■ **REQUIREMENT**: Of the entries below, return only those lines from the line with "What happens to" to the line with "Continued from: Frame 187, T=02:35:18.972", exactly, both included.

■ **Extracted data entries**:
-- Opening Marker --
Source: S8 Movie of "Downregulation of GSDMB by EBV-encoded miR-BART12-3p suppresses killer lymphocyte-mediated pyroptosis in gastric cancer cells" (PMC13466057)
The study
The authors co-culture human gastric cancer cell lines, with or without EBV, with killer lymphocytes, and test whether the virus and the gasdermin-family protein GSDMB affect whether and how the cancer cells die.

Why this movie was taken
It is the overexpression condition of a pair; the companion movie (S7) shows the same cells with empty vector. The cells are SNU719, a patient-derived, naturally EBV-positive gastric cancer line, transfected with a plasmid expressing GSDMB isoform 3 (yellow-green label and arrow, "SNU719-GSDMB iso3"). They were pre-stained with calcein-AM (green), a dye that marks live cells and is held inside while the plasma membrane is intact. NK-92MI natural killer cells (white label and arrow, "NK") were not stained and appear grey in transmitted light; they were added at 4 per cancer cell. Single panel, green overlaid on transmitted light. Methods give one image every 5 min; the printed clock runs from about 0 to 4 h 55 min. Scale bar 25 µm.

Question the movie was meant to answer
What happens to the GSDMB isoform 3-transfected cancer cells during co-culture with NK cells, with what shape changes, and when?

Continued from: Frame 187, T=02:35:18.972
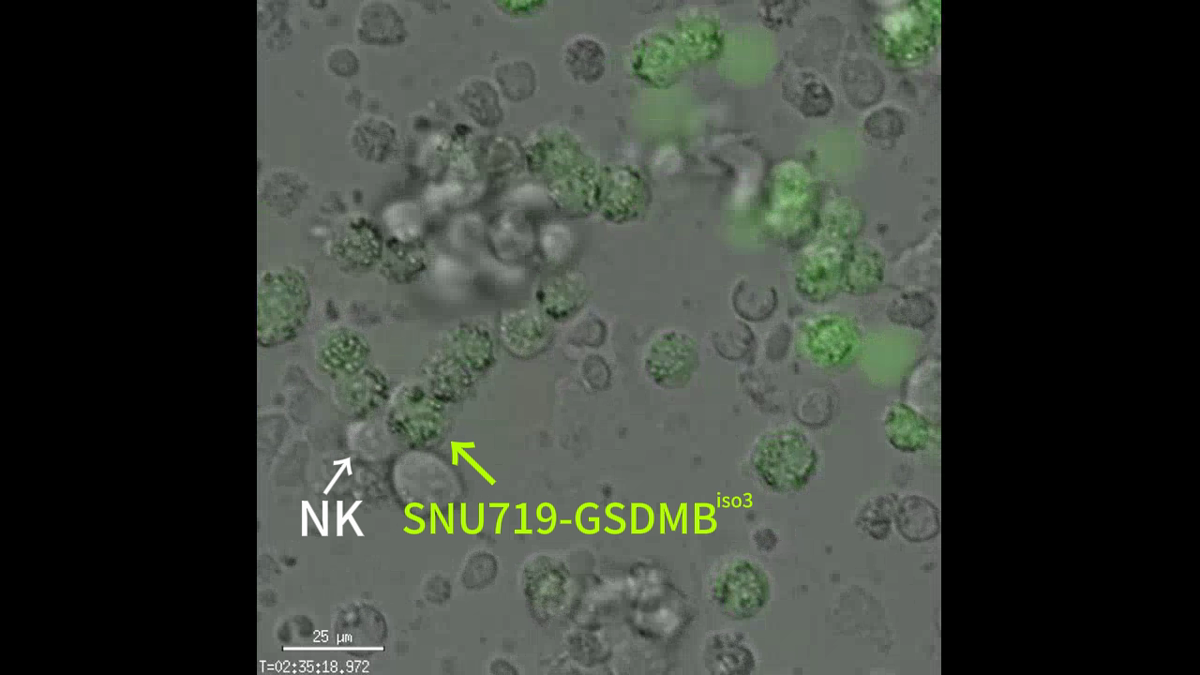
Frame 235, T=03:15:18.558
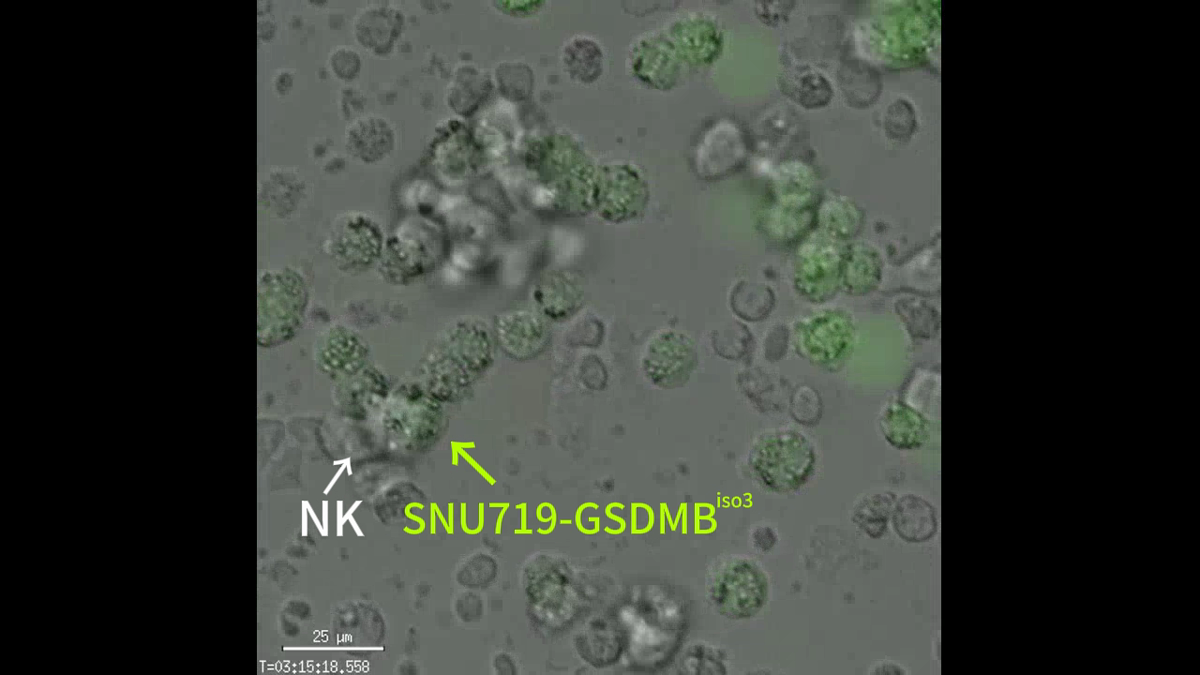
The remaining late responders finish leaking while their emptied neighbours stay as whole speckled bodies, which again favours lysis over apoptotic fragmentation. Of the uppermost pair's two balloons, the lower persists to 160 min and is gone by 165, whereas the other only pales. A balloon above the four-cell group pales over tens of minutes, keeps a faint signal to 180 min and is undetectable by 185. Slow paling followed by loss within one interval therefore recurs, as expected if water dilutes the dye until the swollen membrane fails. The upper cells of the four-cell group also dim. The brightest cell's sphere widens and pales as its body loses calcein, consistent with continued water entry and dilution, probably with some escape.

Unstained cells, probably NK, remain motile and outwardly intact. The labelled one stays against the outside of the cluster. A large one beside the arrowed cell moves onto it by 160 min, and unstained cells still overlap it at 195. Emptied targets can therefore still attract or hold NK cells, so contact now need not mean a new hit.

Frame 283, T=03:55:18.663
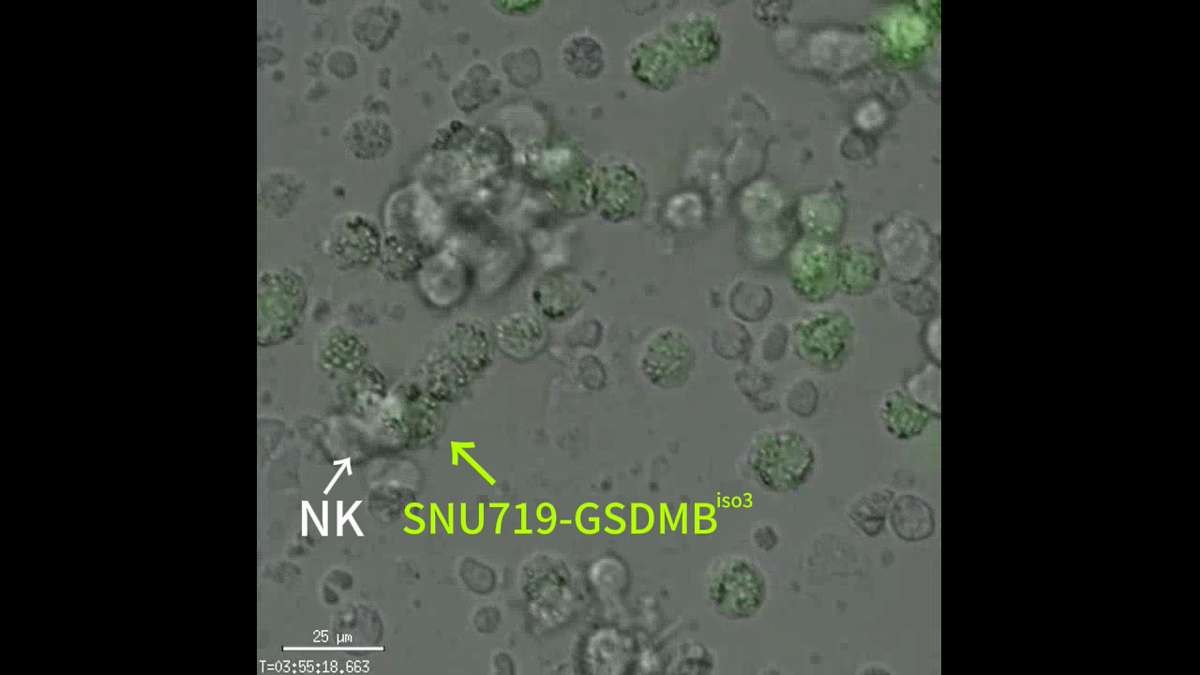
The last clear stained balloons now fail, so most cancer cells have reached the same end point, a speckled, partly emptied body that stays whole. The uppermost pair's pale balloon, and a faint one beside the four-cell group, are gone by 200 min. The brightest cell's sphere persists to 215 min and disappears by 220, as its body becomes dimmer and more granular. That joint, one-interval loss after more than an hour of slow swelling repeats the earlier pattern of gradual water entry followed by rupture or final leakage.

The calcein still in the speckled bodies is probably trapped in organelles or bound to cell contents, so residual signal need not mean survival. The strongest residual signal in this part of the field belongs to the two speckled bodies below the four-cell group, the pair that emptied earlier, perhaps with a group cell overlapping one of them. The group's own visible cells differ: they are smooth, with weak, even dye. Unstained cells, probably NK, spread and reshape against them, and they shift apart without obvious new balloons.

Other unstained cells still churn in the clump and overlap the arrowed remnant, apparently spared the lysis around them.

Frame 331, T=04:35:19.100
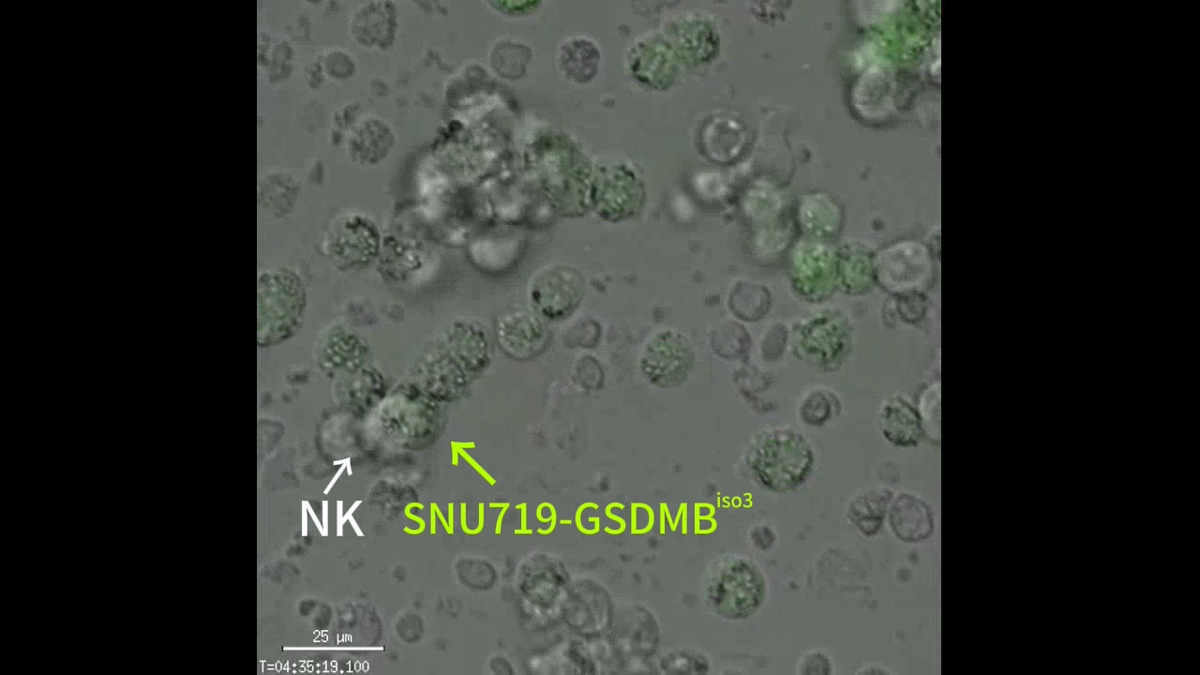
The killing has largely run its course while unstained cells, probably NK, stay active. The speckled cancer-cell bodies scarcely change over 40 min, and no new stained balloon is evident. A ruptured cell has lost its osmotic barrier and cannot keep swelling, so a stable, whole remnant is the expected end state.

Late changes are few. At the upper-right corner, an elongated unstained cell lies against a cancer cell that was already granular and partly emptied. By 4 h 15 min a round one abuts it and the calcein is duller and patchier. A late hit is possible, but overlap and a focus shift could do the same. At the right edge, a long-granular cell pressed by an unstained neighbour dims a little more by 4 h 05 min without ballooning.

A round unstained cell settles against the outer body below the four-cell group. That body was emptied in the first minutes of the assay and keeps only residual dye, so this is another contact with a dead target rather than a failed kill. The group's smooth cells also stay unchanged. The clump extends and retracts lobes, then compacts, and unstained cells still cover the arrowed remnant, so these cells retain motility amid lysed targets.

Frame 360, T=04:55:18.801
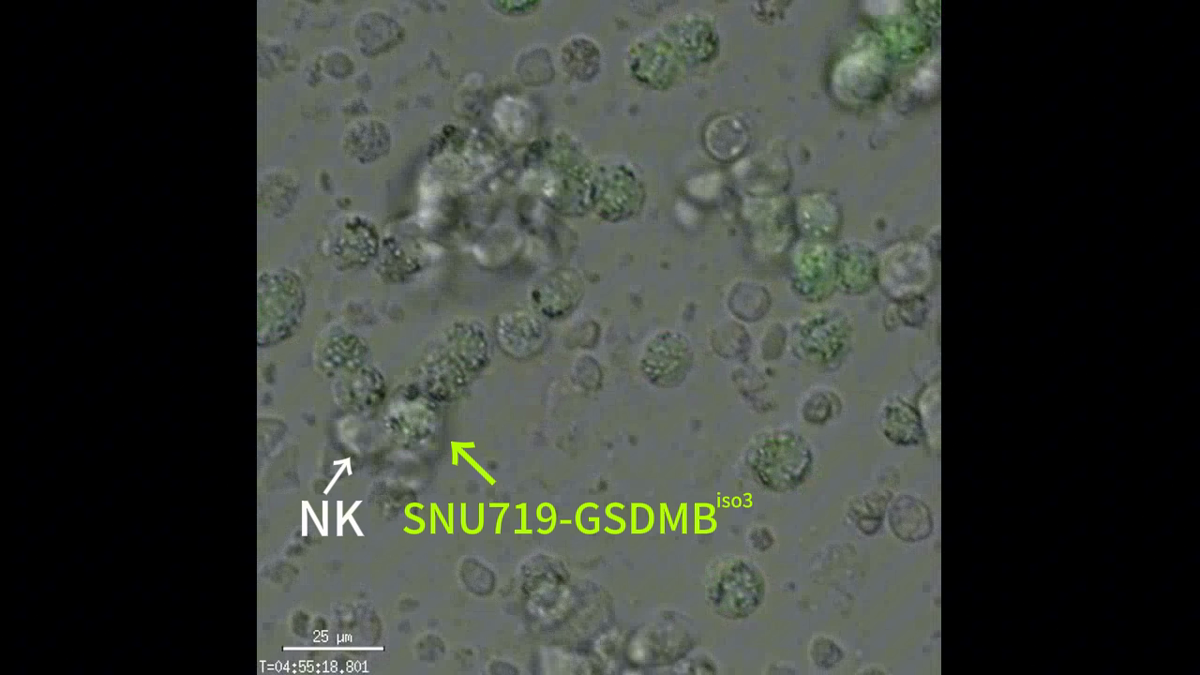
The assay ends with most cancer cells as stable, lysed remnants and the unstained cells, probably NK, still crawling. The speckled bodies keep their outlines and residual calcein over these 20 min; the duller look at the last moment affects the whole picture, so it is not new leakage. The unstained cell at the NK label spreads and then rounds up again, still against the cluster it has touched throughout. Unstained material also still overlaps the arrowed remnant, which stays whole. The clump keeps extending and withdrawing lobes, which needs working actin and energy.

In the upper-right corner, the round body against the granular cancer cell moves further over it and looks faintly stained. It is probably an NK cell overlapping dye-filled cytoplasm, because it has internal detail unlike the smooth balloons. The two speckled bodies below the four-cell group still hold residual dye, and the group's smooth cells keep a weaker, even signal.

Overall, this movie shows asynchronous leakage, ballooning and lysis, mostly within about 220 min, which supports pyroptosis-like death. Assigning it to GSDMB isoform 3 rather than perforin requires the empty-vector comparison and molecular evidence.

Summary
NK-92MI cells dock on SNU719 cancer cells, and in other work their perforin and granzymes can open the target membrane directly or through cleaved GSDMB (isoforms 3 and 4 are the pore-competent forms, PMC10154425). At the start, the cancer cells are rounded and hold bright calcein. Some carry surface knobs by 5 min. Between 10 and 20 min, individual cells dim, become speckled and sometimes swell, including those around the labelled NK cell, and the first balloon buds from a still-bright cell. From about 30 min, many smooth balloons grow, which suggests water entering through pores and lifting membrane off a weakened cortex. They widen and pale for tens of minutes. Most then disappear within one 5-min interval, often with a drop in the cell body: the middle chain cell at 70–75 min, the pair below the four-cell group at 80–85, the arrowed cell at 85–90 and the last clear one at 215–220. The targets remain as whole, speckled remnants. The four-cell group is slow to respond and ends with smooth cells holding weak, even dye. The unstained cells, probably NK, stay motile to 4 h 55 min, clumping and staying on emptied targets.

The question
Most transfected cancer cells lose calcein, and many swell into large balloons that later disappear, leaving whole bodies. Leakage and the first balloon start at about 10–15 min, most balloons grow from 30 min, and most lysis is complete by 220 min. The movie answers the shape and timing clearly: intact cells at 0 min, leakage at 20 min, balloons at 80 min, few left at 195 min and remnants at 4 h 55 min. The empty-vector companion (S7, 2 h 20 min) looks different: cells dim slowly and many bud and break into small granules around NK cells, with no comparable large, pale balloons. S6 shows similar balloons in AGS-EBV cells given isoform 3. This supports a switch from fragmentation towards pyroptosis-like lysis with isoform 3. The mechanism is only partly answered: perforin could contribute, bleaching may add to slow dimming, near-maximal early signal may hide small losses, and plasmid expression and GSDMB cleavage are not shown.

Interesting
1. Targets follow two courses: some empty within five minutes without a stained balloon, while others balloon for tens of minutes and dim visibly only afterwards. Pore number, pore type or membrane repair may differ. The difference is fairly clear; its cause is a guess. Tagged GSDMB, a membrane-impermeant dye, calcium imaging and perforin or granzyme A loss could test it.

2. Contact and response can be well separated. The lowermost isolated cell is pressed by an unstained cell, probably NK, at 5–15 min, is left alone by 20 min and balloons only from about 35–40 min; another target capped from about 15 min empties at 40–45. A delayed response to an early hit is plausible but unproven, since granule release is not seen. Degranulation and granzyme reporters with faster imaging would help.

3. Unstained cells, probably NK, cover emptied targets for long periods and clump around remnants; the labelled one never leaves its cluster. Dead cells may retain ligands that occupy killers, reducing serial killing. The contact is clear, but its cost is speculative. Labelled NK cells with degranulation and death reporters, offered lysed or fresh targets, could test this.
-- Closing Marker --
■ **FINISHED EXERCISE**:
What happens to the GSDMB isoform 3-transfected cancer cells during co-culture with NK cells, with what shape changes, and when?

Continued from: Frame 187, T=02:35:18.972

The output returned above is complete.